Capillarity-Driven Oil Flow in Nanopores: Darcy Scale Analysis of Lucas-Washburn Imbibition Dynamics

TL;DR

This study investigates capillarity-driven oil imbibition in nanoporous silica, demonstrating a Darcy-scale model that accounts for boundary layer effects, with implications for tight oil reservoir flow.

Contribution

It introduces a Darcy scale analysis of Lucas-Washburn imbibition in nanopores, incorporating boundary layer effects and providing quantitative insights into flow reduction.

Findings

Imbibition follows a square-root-of-time Lucas-Washburn law.

Reduced imbibition speed due to a 1.4 nm boundary layer.

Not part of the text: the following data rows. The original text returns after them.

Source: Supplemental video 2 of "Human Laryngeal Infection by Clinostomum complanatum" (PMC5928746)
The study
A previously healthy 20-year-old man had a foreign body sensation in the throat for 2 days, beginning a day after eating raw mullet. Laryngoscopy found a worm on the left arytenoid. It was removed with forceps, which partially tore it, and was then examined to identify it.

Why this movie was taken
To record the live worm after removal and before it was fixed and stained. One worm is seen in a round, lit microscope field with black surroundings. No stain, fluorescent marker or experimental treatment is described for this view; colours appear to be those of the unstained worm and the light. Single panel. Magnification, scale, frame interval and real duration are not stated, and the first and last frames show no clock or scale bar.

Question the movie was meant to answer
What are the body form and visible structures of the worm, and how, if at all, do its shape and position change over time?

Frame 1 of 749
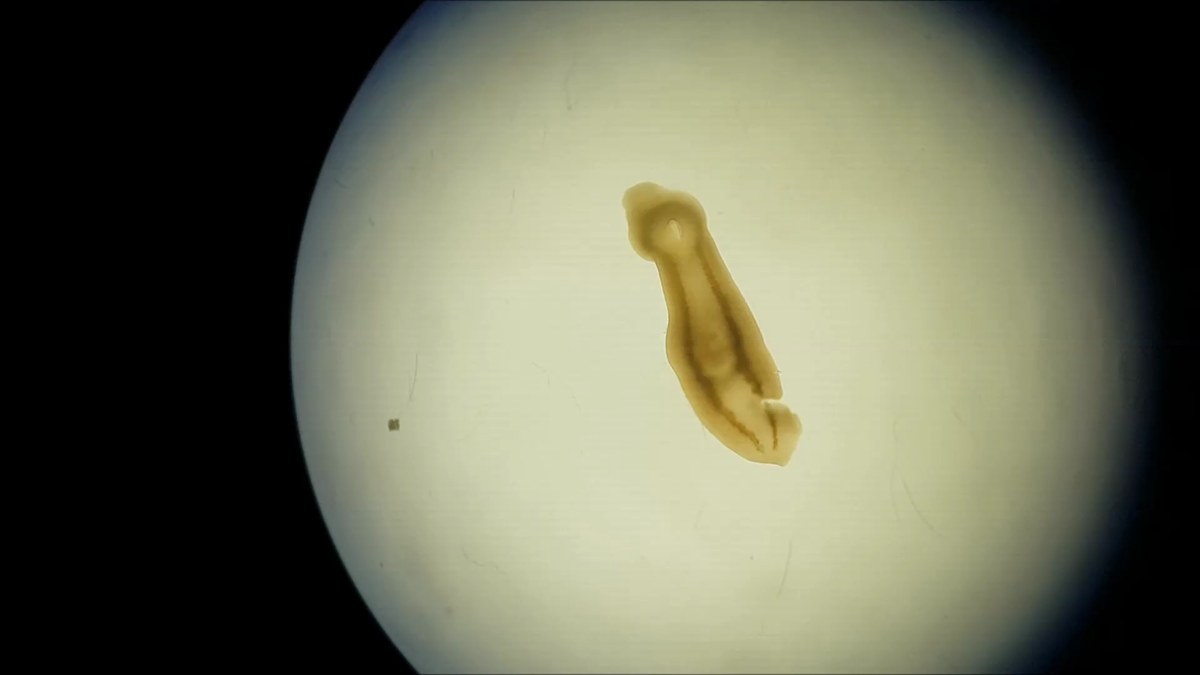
The worm is a digenean fluke, a soft flatworm that holds onto its host with muscular suckers and has a blind, forked gut. Its form, and the raw fish and throat attachment in the history, fit a clinostomid, probably Clinostomum. In that group, larvae encysted in fish normally mature in the mouth and throat of fish-eating birds, and people are accidental hosts.

The thick-walled ring with a pale, slit-like opening is most likely the ventral sucker, which marks the front of the body; the paler lobe beyond it would carry the smaller oral sucker, not resolved here. Two dark, slightly ragged intestinal caeca run back from this region almost to the tail, their contrast probably coming from gut contents, perhaps digested blood. Between them, toward the rear, a denser mass is probably the developing reproductive complex. Flukes have no skeleton, so circular, longitudinal and oblique muscles reshape the body by squeezing its nearly constant volume of tissue.

The worm now lies partly extended, its front lobe skewed to one side and its mid-body wider than the neck. A deep notch near the tail interrupts one caecum, consistent with forceps damage. The movie tests whether the torn animal's muscles still work; one frame cannot show that.

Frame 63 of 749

Validation of Darcy scale description for nanoporous media.

Abstract

We present gravimetrical and optical imaging experiments on the capillarity-driven imbibition of silicone oils in monolithic silica glasses traversed by 3D networks of pores (mesoporous Vycor glass with 6.5 nm or 10 nm pore diameters). As evidenced by a robust square-root-of-time Lucas-Washburn (L-W) filling kinetics, the capillary rise is governed by a balance of capillarity and viscous drag forces in the absence of inertia and gravitational effects over the entire experimental times studied, ranging from a few seconds up to 10 days. A video on the infiltration process corroborates a collective pore filling as well as pronounced imbibition front broadening resulting from the capillarity and permeability disorder, typical of Vycor glasses. The transport process is analyzed within a Darcy scale description, considering a generalized pre-factor of the L-W law, termed Lucas-Washburn-Darcy imbibition ability. It assumes a Hagen-Poiseuille velocity profile in the pores and depends on the porosity, the mean pore diameter, the tortuosity and the velocity slip length and thus on the effective hydraulic pore diameter. For both matrices a reduced imbibition speed and thus reduced imbibition ability, compared to the one assuming the nominal pore diameter, bulk fluidity and bulk capillarity, can be quantitatively traced to an immobile, pore-wall adsorbed boundary layer of 1.4 nm thickness. Presumably, it consists of a monolayer of water molecules adsorbed on the hydrophilic pore walls covered by a monolayer of flat-laying silicone oil molecules. Our study highlights the importance of immobile nanoscopic boundary layers on the flow in tight oil reservoirs as well as the validity of the Darcy scale description for transport in mesoporous media.